[Your goal]: Give the listing back in full, exactly as written, with the pictures removed.

[Record set]:
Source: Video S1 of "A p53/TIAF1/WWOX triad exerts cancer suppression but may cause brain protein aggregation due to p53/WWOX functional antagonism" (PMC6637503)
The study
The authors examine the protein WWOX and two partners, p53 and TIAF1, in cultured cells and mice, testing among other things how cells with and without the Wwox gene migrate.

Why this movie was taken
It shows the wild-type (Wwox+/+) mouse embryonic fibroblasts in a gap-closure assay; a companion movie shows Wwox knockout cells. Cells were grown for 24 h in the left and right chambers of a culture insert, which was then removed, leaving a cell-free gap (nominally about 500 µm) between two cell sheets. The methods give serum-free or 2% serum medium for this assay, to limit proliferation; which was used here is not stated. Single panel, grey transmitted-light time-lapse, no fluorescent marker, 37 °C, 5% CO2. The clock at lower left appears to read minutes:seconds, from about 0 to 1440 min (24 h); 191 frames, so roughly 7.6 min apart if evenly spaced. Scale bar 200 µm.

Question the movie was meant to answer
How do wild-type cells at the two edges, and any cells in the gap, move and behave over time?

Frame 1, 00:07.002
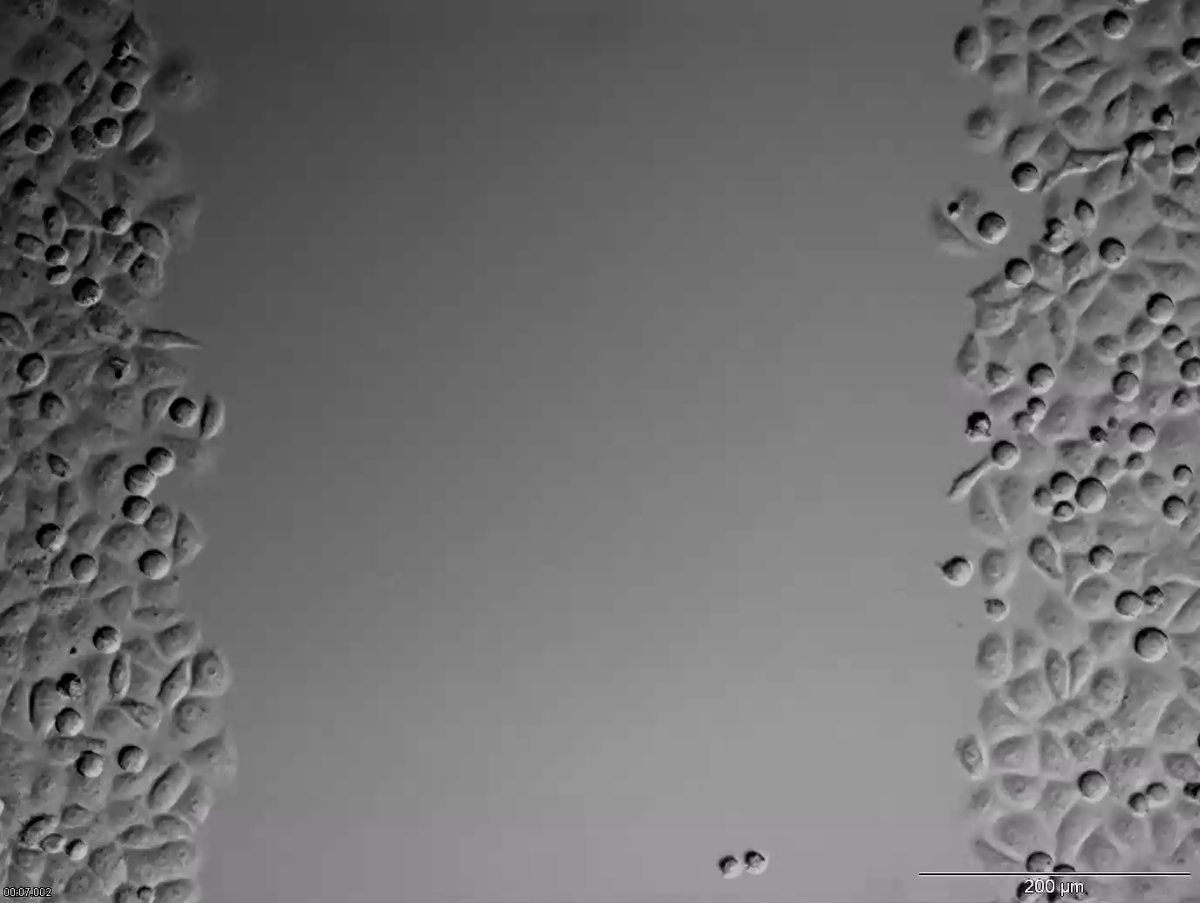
Two sheets of wild-type mouse embryonic fibroblasts face each other across a bare strip that the culture insert kept cell-free. Fibroblasts normally crawl by pushing out actin-driven lamellipodia, gripping the substrate through integrin adhesions and pulling the rear forward with myosin. In a crowded sheet, contact with neighbours restrains protrusion (contact inhibition of locomotion). Lifting the insert frees one side of each edge cell, which should polarise it toward the open space without the tearing damage of a scratch. The assay asks how cells carrying Wwox use that freedom: as a sheet or individually, how persistently, and what happens when the fronts meet.

At the first time point, seconds into the recording, migration has barely begun. The edges are still fairly straight, roughly 550–570 µm apart by the scale bar. Behind them, flat, polygonal cells are packed almost edge to edge, unusually cobblestone-like for fibroblasts, which probably reflects crowding. A few edge cells already have thin, spread margins or a tapered process reaching into the gap, so they are probably starting to polarise. Many round cells sit on or among the flat ones; they could be mitotic, weakly attached or dying, and the shrunken, rough-surfaced ones are probably dying. The gap holds only two small, rounded cells, showing no visible spreading.

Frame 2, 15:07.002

[Answer below]:
Source: Video S1 of "A p53/TIAF1/WWOX triad exerts cancer suppression but may cause brain protein aggregation due to p53/WWOX functional antagonism" (PMC6637503)
The study
The authors examine the protein WWOX and two partners, p53 and TIAF1, in cultured cells and mice, testing among other things how cells with and without the Wwox gene migrate.

Why this movie was taken
It shows the wild-type (Wwox+/+) mouse embryonic fibroblasts in a gap-closure assay; a companion movie shows Wwox knockout cells. Cells were grown for 24 h in the left and right chambers of a culture insert, which was then removed, leaving a cell-free gap (nominally about 500 µm) between two cell sheets. The methods give serum-free or 2% serum medium for this assay, to limit proliferation; which was used here is not stated. Single panel, grey transmitted-light time-lapse, no fluorescent marker, 37 °C, 5% CO2. The clock at lower left appears to read minutes:seconds, from about 0 to 1440 min (24 h); 191 frames, so roughly 7.6 min apart if evenly spaced. Scale bar 200 µm.

Question the movie was meant to answer
How do wild-type cells at the two edges, and any cells in the gap, move and behave over time?

Frame 1, 00:07.002
Two sheets of wild-type mouse embryonic fibroblasts face each other across a bare strip that the culture insert kept cell-free. Fibroblasts normally crawl by pushing out actin-driven lamellipodia, gripping the substrate through integrin adhesions and pulling the rear forward with myosin. In a crowded sheet, contact with neighbours restrains protrusion (contact inhibition of locomotion). Lifting the insert frees one side of each edge cell, which should polarise it toward the open space without the tearing damage of a scratch. The assay asks how cells carrying Wwox use that freedom: as a sheet or individually, how persistently, and what happens when the fronts meet.

At the first time point, seconds into the recording, migration has barely begun. The edges are still fairly straight, roughly 550–570 µm apart by the scale bar. Behind them, flat, polygonal cells are packed almost edge to edge, unusually cobblestone-like for fibroblasts, which probably reflects crowding. A few edge cells already have thin, spread margins or a tapered process reaching into the gap, so they are probably starting to polarise. Many round cells sit on or among the flat ones; they could be mitotic, weakly attached or dying, and the shrunken, rough-surfaced ones are probably dying. The gap holds only two small, rounded cells, showing no visible spreading.

Frame 2, 15:07.002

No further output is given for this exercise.